Die Erbschaftssteuer-Initiative zeigt, wohin das führt: In der Bundesstadt lebt eine Mehrheit von Stimmbürgern, die kein Problem damit haben, das Geld mit vollen Händen auszugeben, weil man es sich ja jederzeit bei der arbeitenden Bevölkerung zurückholen kann. Das macht man auch innerhalb der eigenen Stadtmauern. In den nächsten zwei bis drei Jahren dürfte die Bruttoverschuldung auf über 1,8 Milliarden Franken steigen und bald auf 10.000 Franken pro Einwohner.
Mehr Staat statt Eigenverantwortung?
Zudem scheint der Versuch unserer Vorfahren, eine Zentralisierung zu verhindern, wohl doch fehlgeschlagen. Denn die laufend wachsende Bundesverwaltung – es sind bald 39.000 Stellen – ist der heimliche Herr im Haus. Das Parlament kann dem Wust von Papier, der aus Bundesämtern, Abteilungen und Dienststellen herausgepresst wird, gar nicht mehr Herr werden und lässt sich längst willenlos von den Verwaltungsspitzen führen. Diese treffen sich nach Feierabend mit ihren ebenfalls beim Staat angestellten Freunden und diskutieren, wie man private Unternehmer am Gängelband führen und gleichzeitig noch ordentlich ausnehmen kann.
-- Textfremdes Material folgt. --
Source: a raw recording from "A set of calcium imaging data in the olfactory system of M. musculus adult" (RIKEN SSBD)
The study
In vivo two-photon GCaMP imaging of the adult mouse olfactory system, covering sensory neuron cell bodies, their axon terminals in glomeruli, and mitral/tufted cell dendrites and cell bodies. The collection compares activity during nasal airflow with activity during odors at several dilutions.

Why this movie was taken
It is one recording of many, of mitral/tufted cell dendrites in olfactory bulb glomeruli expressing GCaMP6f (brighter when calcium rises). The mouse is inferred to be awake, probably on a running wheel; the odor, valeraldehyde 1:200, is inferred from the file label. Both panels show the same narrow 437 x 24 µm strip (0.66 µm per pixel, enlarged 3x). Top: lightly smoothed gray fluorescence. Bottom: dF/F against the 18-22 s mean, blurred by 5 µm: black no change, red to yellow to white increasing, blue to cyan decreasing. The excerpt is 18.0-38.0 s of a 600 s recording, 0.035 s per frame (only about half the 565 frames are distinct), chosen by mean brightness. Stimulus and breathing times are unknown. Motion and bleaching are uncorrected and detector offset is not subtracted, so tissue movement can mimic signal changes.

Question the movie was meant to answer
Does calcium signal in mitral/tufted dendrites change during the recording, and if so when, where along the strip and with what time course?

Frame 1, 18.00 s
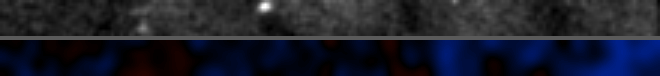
Mitral and tufted cells are the output neurons of the olfactory bulb. Each typically sends one apical dendrite into a single glomerulus, where its tuft receives glutamate from axons of sensory neurons sharing one odorant receptor. Depolarisation, back-propagating spikes and NMDA receptors bring calcium into the tuft, which GCaMP6f reports as brighter fluorescence, while periglomerular and short-axon cells restrain that drive. Because airflow also stimulates sensory neurons mechanically, tufts can follow breathing without odor. The recording asks whether valeraldehyde, an aldehyde expected to recruit only some glomeruli, adds to this activity, and where and when.

At this moment the dendrites look close to rest. Fluorescence is low and diffuse, as expected of intermingled fine tuft branches too small to resolve, and the darker gaps are probably vessels, unlabelled somata or spaces between glomeruli. One compact, very bright spot shows almost no dF/F, so it is steadily bright, perhaps a densely labelled process or cell or an autofluorescent body, rather than an active dendrite. Part of the strip beyond it sits slightly below its 18-22 s mean. Those dendrites may have lower calcium now than in the coming seconds, but noise or a small tissue shift could produce the same dip, and one frame cannot show inhibition.

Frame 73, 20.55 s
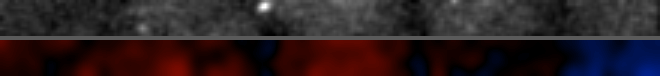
The dendrites in the end territory, beyond the last dark gap, fired a brief calcium transient and recovered, the clearest event so far. Their GCaMP6f signal was near its mean until about 20.06 s, peaked roughly 30% above it at 20.13-20.16 s across the whole patch up to the gap, and was back at baseline by about 20.34 s. Tufts sharing one glomerulus receive common sensory input, so a burst could light the whole patch together, and a fall within about 0.2 s suits GCaMP6f after a short burst. The bright spot and gaps held their places, which argues against sideways movement, though a brief focus shift remains possible.

Dendrites between the last two gaps were also slightly active, rising abruptly near 19.67 s and staying a little raised for about 0.4 s, until the end patch peaked. Elsewhere, tufts showed only small rises recurring about every 0.2 s, partly shared between territories. Mice can sniff at 2-12 Hz [PMC7378796], so this suggests breath-linked drive or breathing-linked tissue motion. A single end-patch transient cannot separate airflow, odor or spontaneous firing. The end patch's earlier dip now looks more like rest, because this transient raises the 18-22 s mean.

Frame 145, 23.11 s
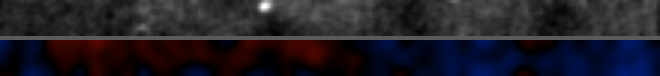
No tuft territory settles into sustained activity here; calcium fluctuates around baseline in brief, small bursts, with no clear odor response yet. The dendrites before the bright spot and those between spot and gap rise together at about 20.6 s, then more separately: those between spot and gap near 21.3 s and again around 22.9-23.0 s, those before the spot at 21.79 s. The dendrites at the opposite end of the strip from the end patch brighten around 22.6 s. The territory past the next gap stays near its mean, so the strip is not simply brightening as a whole.

Short bursts driven by single breaths could do this, since glomeruli differ in airflow sensitivity and each rise lasts only about 0.1-0.2 s. The reversals are quick even for GCaMP6f, so small breathing-linked tissue movements or noise may add to them.

The end patch produces two weaker transients at about 21.05 and 21.58 s, each less than half the size of the earlier one. Such repeated, patch-wide rises fit intermittent firing of one glomerulus better than a single focus shift.

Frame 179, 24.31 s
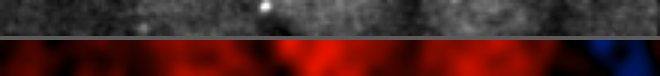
Tufts in three neighbouring territories raise their calcium together in two quick pulses, the broadest rise so far. Until 24.0 s the dendrites only flickered around baseline, apart from a small shared rise near 23.4 s. At 24.10 s GCaMP6f brightens most strongly before the spot, by about 20%, with a sharp edge that may be a glomerular border, and also past the gap beyond the bright spot. At 24.28-24.31 s a second pulse is strongest in the tufts between spot and gap and past that gap, by about 20% each, and weaker before the spot. The opposite end flickers at both times, while the end patch stays slightly low.

Shared sensory drive could do this, with glomeruli of different receptor sensitivity and local inhibition weighting each pulse differently. The pulses are about 0.2 s apart, an interval within the range of sniffing, so two successive sniffs are a likelier reading than one wave passing from territory to territory. The unequal weighting argues against a uniform focus shift, though uneven, breathing-linked tissue tilt remains possible. Whether the rise persists or repeats should help separate odor from individual breaths.

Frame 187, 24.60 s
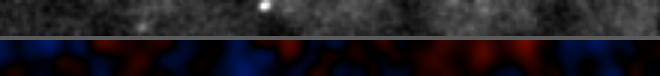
The shared rise does not last: two of the three tuft territories are back near baseline within about 0.3 s, while the dendrites past the gap beyond the bright spot decline more slowly and are almost there by 24.60 s. The tufts between spot and gap lose most of their GCaMP6f signal by 24.42 s, about 0.1 s after being strongly raised. All three territories rebound weakly at about 24.49-24.52 s and fade again.

If this is calcium, a short burst ended as sensory drive stopped and local inhibition acted, with pumps and exchangers clearing the calcium. Purified GCaMP6f needs about 0.07 s to halve at body temperature [from PMC5138832], so a fall this steep is near the indicator's limit, and noise or movement probably adds to it. The joint rebound comes about 0.2 s after the second pulse, as that pulse came after the first, so it looks like a third, weaker beat of the same rhythm, probably breathing.

The slower decline past the gap is the more credible calcium tail, perhaps from stronger or longer input there. The end patch never joins in. Nothing is sustained, so brief breath-linked events fit better than a lasting odor response.

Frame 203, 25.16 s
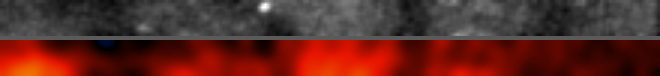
Tufts between the bright spot and the next gap abruptly raise their calcium, as do dendrites at the opposite end of the strip from the end patch, each by about 30% on average. Both territories hover near baseline or rise weakly until 25.13 s, then brighten strongly in GCaMP6f by 25.16 s, with those before the spot beginning to follow. The dendrites past the gap were already raised by 25.06 s and stay moderately so, while the end patch rises only weakly.

A strong volley of sensory input, from a deep sniff or arriving odor, could depolarise some glomeruli more than others. Within this frame the rise is mainly in the part of the strip scanned last, as expected if the onset falls during the frame, so it takes only tens of milliseconds. The still-dark gap fits territory-limited calcium, although the opposite end's dim baseline may inflate its dF/F and focus shift remains possible.

Weaker rises shared by several territories near 24.67-24.70, 24.84-24.88 and 25.02-25.06 s continue the beat of about five per second, so they suggest sniffing or breathing-linked tissue movement. This abrupt rise comes roughly when the next beat is due but far exceeds the others. It makes a deep sniff or odor onset more plausible than I last judged, but its persistence is still untested.

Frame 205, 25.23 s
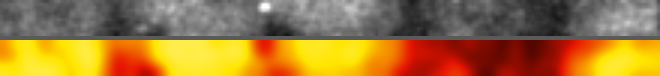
Tuft dendrites in four territories now load with calcium within about 0.07 s, to roughly 70-85% above their 18-22 s mean, far exceeding the earlier rises. By 25.20 s GCaMP6f has risen steeply at the opposite end, before the bright spot and between spot and gap. The dim stretch between the opposite end and the small structure before the spot joins just as strongly, so it probably contains sparsely labelled tufts rather than empty space. The end patch is only weakly raised at 25.20 s, but joins strongly by 25.23 s. The dendrites between the last two gaps barely change, although they took part in the earlier shared rise.

Such a steep, near-synchronous onset suits a strong sensory volley. Odor arrival is now the leading guess, though a vigorous sniff could also do this. The end patch's lag of roughly one frame could reflect lower receptor sensitivity, and the weak territory may lack matching receptors or be held down by periglomerular and short-axon inhibition. This spared territory argues against a uniform focus shift or a general rise in brightness. The modest rise in the darker gaps is probably out-of-focus neuropil and blur. Persistence remains the test.

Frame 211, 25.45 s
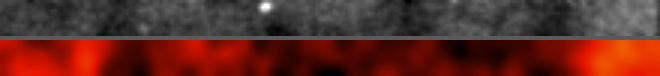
The sensory volley ends and the tufts clear their calcium, each territory on its own schedule. The dendrites between the bright spot and the next gap fade first, nearing baseline by 25.45 s. Those before the spot, the dim stretch beside them and the opposite end stay modestly raised. The end patch keeps rising until about 25.30 s, when it almost doubles its baseline, then declines and remains the most active. The territory between the last two gaps never joins, and its slight rise mostly fades by about 25.38 s.

The falls are smooth but fast, with half-times of about 0.06-0.09 s. That is close to the roughly 0.07 s that purified GCaMP6f needs at body temperature [from PMC5138832], so sensory firing must have stopped abruptly, with calcium extruded quickly and local inhibition probably curbing further spikes; some tissue movement could also contribute. The staggered peaks make calcium more convincing than a uniform focus shift. The end patch's peak lag is nearer two frames than one, perhaps from weaker or later receptor drive.

Persistence was too strict a test: odor responses can also fall between sniffs, so repetition on later breaths is the better one. One volley cannot separate odor from airflow.

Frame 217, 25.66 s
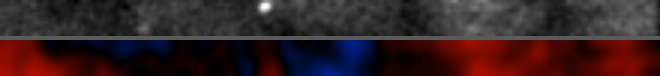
The tuft territories now part ways: as the shared volley wanes, dendrites between the bright spot and the next gap drop about 5% below their 18-22 s mean, while those between the last two gaps rise modestly. Both changes are present by 25.55 s and last through 25.66 s, so they outlive single-frame flicker. The low territory may have lost ongoing breath-linked drive, perhaps because periglomerular and short-axon cells recruited by the volley now inhibit it. The late rise suggests slower or weaker input, or release from inhibition, so my earlier "never joins" was premature.

Dendrites before the spot settle around baseline, whereas the opposite end keeps a modest tail of about 15-20%, as expected if continuing input persists there: residual calcium from the volley should mostly be gone. The end patch's GCaMP6f signal keeps falling, with one steeper step near 25.52 s, and levels off about 10% above its mean instead of returning to it. Opposite changes in neighbouring territories argue against uniform dimming, but tissue tilt could mimic them.

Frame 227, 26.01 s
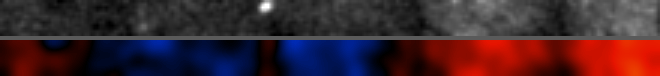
The tuft territories now split into two groups: dendrites between the last two gaps and in the end patch build up calcium, while those on both sides of the bright spot sit at or below their 18-22 s mean. Between the gaps, GCaMP6f climbs until about 25.84 s and then roughly holds. The end patch rises by 25.77 s, dips, then is strongest at 25.94-26.01 s. This slower, maintained rise differs from the brief volley and suits continuing sensory input, perhaps odor acting on matching receptors.

Dendrites between spot and gap stay low throughout, and those before the spot follow by 25.94-26.01 s. Short-axon and periglomerular cells could be inhibiting them, but lost breath-linked drive would look the same. The opposite end rises again at 25.73-25.77 s and fades almost to baseline, probably a smaller breath response.

The territory spared by the volley is now among the most active, so lacking matching receptors is a less likely explanation. Slow tissue tilt could still produce part of this split.

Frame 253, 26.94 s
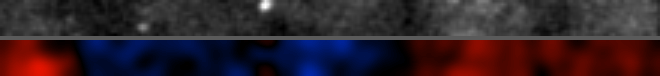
Tufts in three territories hold raised calcium for most of a second, while those on both sides of the bright spot stay at or below their 18-22 s mean. Between the last two gaps, GCaMP6f stays high until about 26.65 s and then weakens. The end patch adds a stronger burst near 26.3 s, falls by 26.72 s, rises again to nearly 30% around 26.83 s and is close to baseline by 26.94 s. The opposite end recovers from its brief dip within about 0.1 s and then stays modestly raised, so its earlier rise was not simply a small breath response that ended. The dim stretch beside it, which joined the volley, is back at baseline, so it probably belongs to a separate glomerulus.

This activity outlasts GCaMP6f decay after one burst, so it suggests continuing sensory input, perhaps odor, with individual sniffs adding peaks such as the end patch's. The low tufts may be inhibited by periglomerular and short-axon cells, or simply less driven than during 18-22 s. In other awake mice, odors excite some mitral/tufted glomeruli while suppressing others in the same field [PMC11908152].

The bright spot starts to slide slowly across the strip's width, so slow displacement or tilt may bias these levels, though it poorly explains the end patch's quick separate bursts.

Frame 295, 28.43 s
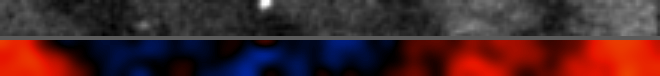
Tufts in the same three territories stay calcium-loaded for another 1.5 s, and those on both sides of the bright spot stay at or slightly below their 18-22 s mean. This split has now lasted almost 3 s, far longer than GCaMP6f decay after one burst, so it strengthens the case for continuing, glomerulus-selective input, probably odor. The low tufts do not deepen steadily, as ongoing inhibition or simply less drive than during 18-22 s would both allow.

The active territories pulse rather than hold a flat level. The end patch stays within about 10% of baseline through most of 27.0-27.5 s, rises by about 20% near 27.6-27.7 s, eases and is strongest at 28.43 s. Dendrites between the last two gaps stay about 15-25% raised, with a peak of about 30% near 27.8 s, and the opposite end climbs slowly from under 20% to about 30%. The end and between-gaps rises partly coincide, so tufts of these glomeruli probably share some sniff-driven input but differ in how strongly each sniff engages them.

The bright spot slides about 1 µm across the strip over these seconds. Slow displacement may therefore bias the sustained levels, especially the slow climb, but is a poor cause for pulses that differ between territories.

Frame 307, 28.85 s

Der Staat, der über allem steht, Eigenverantwortung und privates Engagement als lästige Phänomene im Rest der Schweiz: Diese Haltung sitzt vielen Bernern tief in den Knochen. Sie können sich das in größter Entspannung leisten. Der einstige Beamtenstatus wurde zwar zugunsten eines öffentlich-rechtlichen Anstellungsverhältnisses abgeschafft, was theoretisch bedeutet, dass diese Leute Arbeitnehmer wie alle anderen und damit kündbar sind. Aber wer nicht gerade mit dem Tafelsilber des Bundesrats in der dunklen Nacht verschwindet, ist in Sicherheit. Und nirgends kann man so einfach nichts tun und gleichzeitig überaus beschäftigt wirken wie bei der Bundesverwaltung.
Dass die Stadt Bern verhaltensauffällige Abstimmungsresultate liefert, damit kann das Land leben. Dass aber mitten in der Schweiz ein Mekka bedingungsloser Staatstreue entstanden ist, kombiniert mit einer heimlichen Sehnsucht nach einem Schuss Sozialismus, und dass das alles tief in die Bundesverwaltung reicht: Das muss zu denken geben.